Thanking again everyone who supported him during his trial and came back again (“It’s one thing when they see you off quickly and you just hear applause, and another when you can talk to people”), Dmitriyev invites everyone on a short excursion:
“It has somehow happened that when people have come to my trial, they also absorb information about the repressions that took place here. Today we’ll make a trip to the Zaretsk cemetery [where the official memorial to Soviet victims of political repression stands] and I’ll talk about how these graves appeared and who [is buried there]”.
Dmitriyev carries on his good work
The trip is not planned to take long: in Petrozavodsk it is the coldest day of this winter, with thermometers showing minus 27 degrees. The memorial at the Zaretsk cemetery is covered in snow: the last time there was such a crowd there was on 30 October, on the memorial day for the victims of political repression. So the first thing the visitors do is to clear the snow from the graves, to read the names of the people buried there. More than a quarter century has passed since the remains of political prisoners shot near Petrozavodsk have found their final resting place.

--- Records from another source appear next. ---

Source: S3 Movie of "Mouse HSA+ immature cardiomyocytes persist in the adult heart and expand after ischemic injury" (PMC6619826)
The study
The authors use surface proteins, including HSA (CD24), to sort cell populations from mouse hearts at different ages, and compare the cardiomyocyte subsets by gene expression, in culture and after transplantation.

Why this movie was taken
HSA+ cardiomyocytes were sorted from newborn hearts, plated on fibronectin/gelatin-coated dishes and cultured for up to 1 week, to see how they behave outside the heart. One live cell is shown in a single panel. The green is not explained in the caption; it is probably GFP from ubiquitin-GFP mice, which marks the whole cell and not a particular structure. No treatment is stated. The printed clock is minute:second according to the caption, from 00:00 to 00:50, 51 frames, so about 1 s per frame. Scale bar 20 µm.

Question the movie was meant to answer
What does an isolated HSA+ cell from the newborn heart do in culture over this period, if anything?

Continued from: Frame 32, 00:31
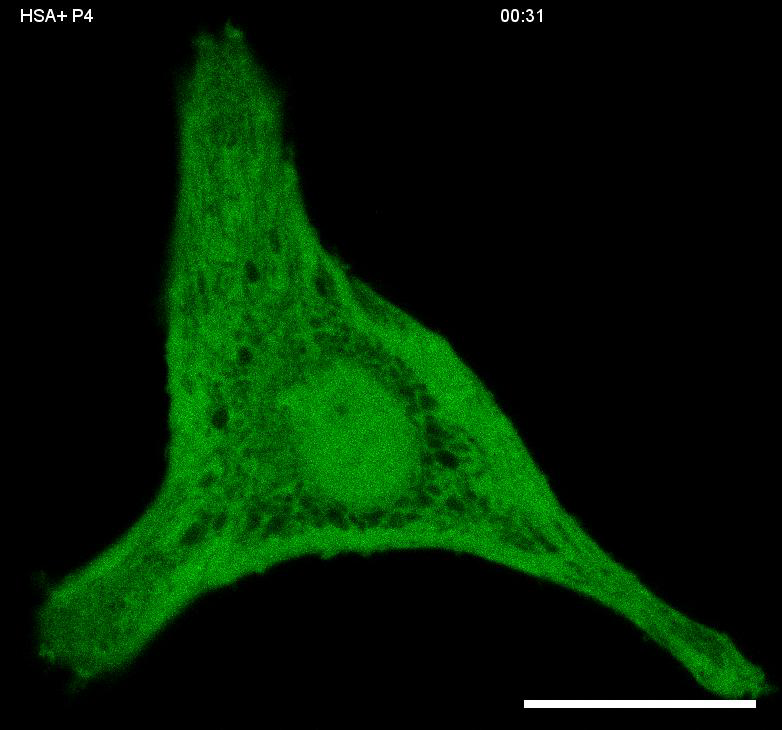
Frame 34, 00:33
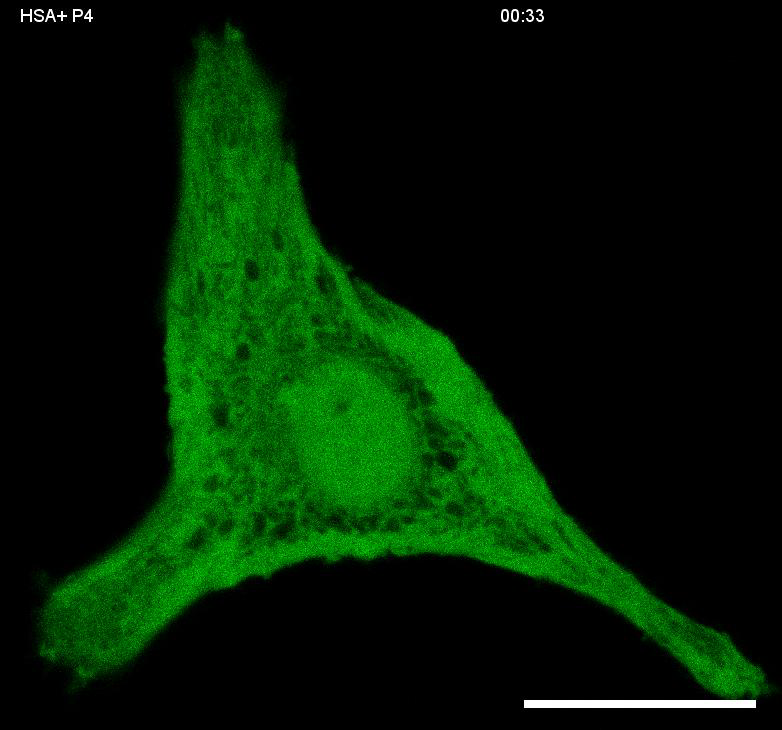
The cell rests for about a second, then contracts again with little warning: at 00:32 the organelles and margins sit almost exactly where they were at 00:31, so relaxation from the previous beat was already complete. By 00:33 the large body, its neighbour and the nucleolus-like spot move about 0.2 to 0.3 µm toward the broad arm. Dark bodies at the base of the thick lower arm instead move about 0.6 µm inward and toward the lower margin, and those at the base of the thin arm move nearly 0.5 µm inward from the other side.

The outer flank draws in by half a micrometre near the bend into the thick arm, as at 00:27, while the lower margin and opposite flank bulge by about 0.6 to 0.7 µm. Fibres running through the lower part of the cell are probably shortening between its anchored arms, displacing cytoplasm outward. Two arm bases moving toward each other between tips that hold cannot be stage drift, though some focal change may blur the large body. Rests of unequal length suggest an irregular rhythm, but one-second sampling cannot establish it.

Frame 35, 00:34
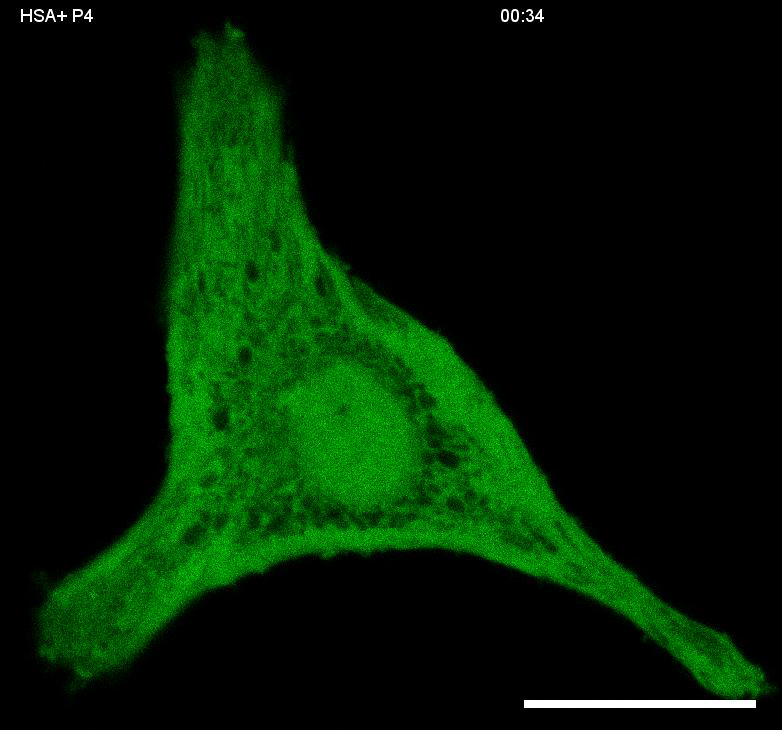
The cell relaxes within one frame: every displacement of 00:33 reverses, which supports reading that frame as a brief contraction of the lower cell. The large body, its neighbour and the nucleolus-like spot each move back about 0.2 to 0.3 µm away from the broad arm. Bodies at the base of the thick lower arm return about 0.6 µm toward the outer flank. That flank springs out by about half a micrometre near its bend, while the lower margin and opposite flank draw in by a similar amount, so the whole outline is back at rest.

Most likely myosin in the lower fibres has released, so the pulled bend recoils and the displaced cytoplasm flows back between three tips that still hold. Recoil completed in about a second suits a muscle-like relaxation better than slow cortical contractility of a non-muscle type. The large body regains its sharp outline, so its blur at 00:33 was perhaps a thickness change or motion during the scan. Calcium remains unreported.

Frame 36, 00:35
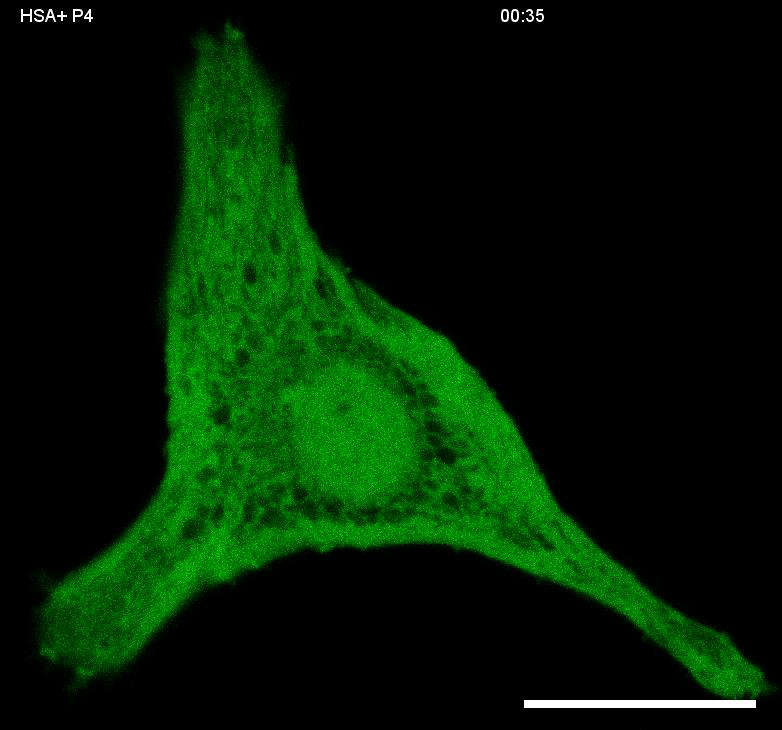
The cell contracts again straight after the release at 00:34, this time shortening between the base of the broad arm and the nucleus. The large body moves about 0.35 µm toward the broad arm, while bodies farther into the arm's base move about 0.2 µm the opposite way, so the cytoplasm between them is squeezed. Bodies below the nucleus and at the base of the thick lower arm are drawn up most, by roughly 0.5 to 0.8 µm. The broad arm narrows by about 0.4 µm and the flanks bulge by 0.1 to 0.3 µm, with all three tips holding.

This resembles 00:18 more than 00:30, so fibres across the same region are probably shortening and stretching the upper arm in series. The lower margin also draws in, by about half a micrometre, more than at 00:18. It had already returned to rest at 00:34, so recoil from the earlier bulge does not explain this; the lower cell is being pulled toward the broad arm. Visible events are now closer together, though sparse sampling cannot prove faster beating.

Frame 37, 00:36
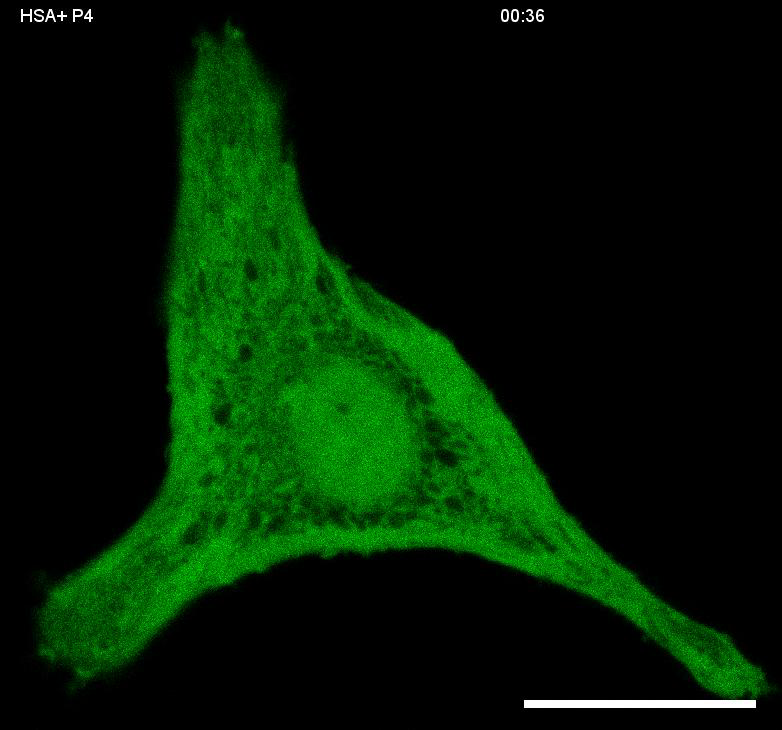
The cell lets go of most of the contraction at 00:35 within about a second, so that pull was another brief beat and not a lasting rise in tension. The organelles that had converged now spread apart. Bodies at the base of the broad arm, including the large body's neighbour, move 0.2 to 0.4 µm back toward that arm, while those below the nucleus and at the base of the thick lower arm drop 0.5 to 0.8 µm away from it. The lower margin moves outward by about 0.6 µm to its resting place, the outer flank draws in slightly and all three tips hold.

Probably myosin has released and the stretched cortex is recoiling, first in the lowest part of the cell. The large body and the nucleolus-like spot hardly move, which leaves them still about 0.2 µm closer to the broad arm than at rest, with the upper part of the opposite flank still bulging by about half a micrometre. Recovery is therefore incomplete around the nucleus, and some fibres there may release later than others or be pulling again.

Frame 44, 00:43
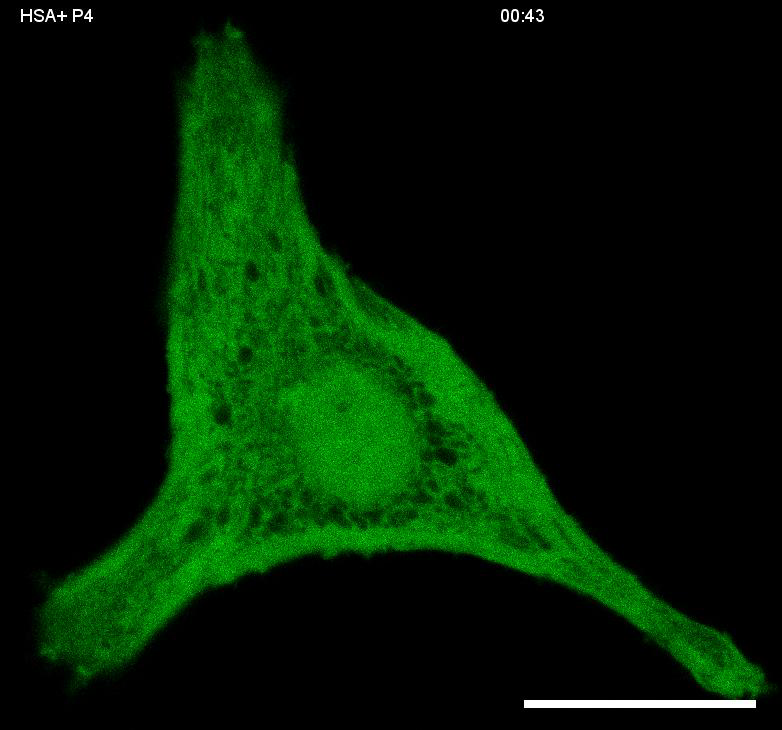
The cell makes one more movement before it rests. At 00:37 the large body and its neighbour swing about 0.6 µm away from the broad arm, which carries them 0.4 to 0.5 µm past rest, and bodies below the nucleus shift nearly 0.4 µm toward the thin arm, where the opposite flank bulges by 0.7 µm. This is too large and too far past rest for simple recovery, so a further pull, now away from the broad arm as at 00:28, is more likely. By 00:38 everything is back, and through 00:42 the organelles and flanks stay within about 0.1 µm. The close run of beats therefore did not build into sustained tension. Beats may come in irregular clusters, perhaps from unstable pacemaking or calcium release, though a short beat could fall between frames.

At 00:43 the lower cell moves again: the large body, the lower half of the nucleus and the cytoplasm beside it shift 0.2 to 0.4 µm toward the broad arm, while the cytoplasm above the nucleus stays still. The bases of both lower arms move inward by 0.2 to 0.3 µm and the lower margin bulges slightly. Small bodies sharpen below the nucleus, but a focal change would not draw both arms toward the middle, so this is probably a contraction.

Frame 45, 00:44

Visitors at the Zaretsk cemetery. Photo courtesy of the author.“This is the first row of graves we found, 13 coffins,” Dmitriyev begins, talking about their work in 1990-1992, “and then we found six more. We picked them like mushrooms in the quarry beside the Sulazhgorsky [Karelian: Suoluzmägi] brickworks. We shovelled sand from the quarry and the bones just fell out of it and we collected them in bags. We spent two years working on them to prove that they were the remains of Stalin’s victims, and then we were allowed to re-bury them here.”
Anatoly Razumov, the historian and archaeologist who heads the “Returned Names” Centre at Russia’s National Library is a friend of Dmitriyev and his partner on many expeditions. Razumov tells the visitors that, according to his sources, newly independent Russia’s first official ceremony to bury Stalinist victims was held here, in 1992.
5 March: this article has been updated to reflect that the forensic analysis received by Petrozavodsk court also stated that the images of Dmitriyev's adopted daughter were not pornographic.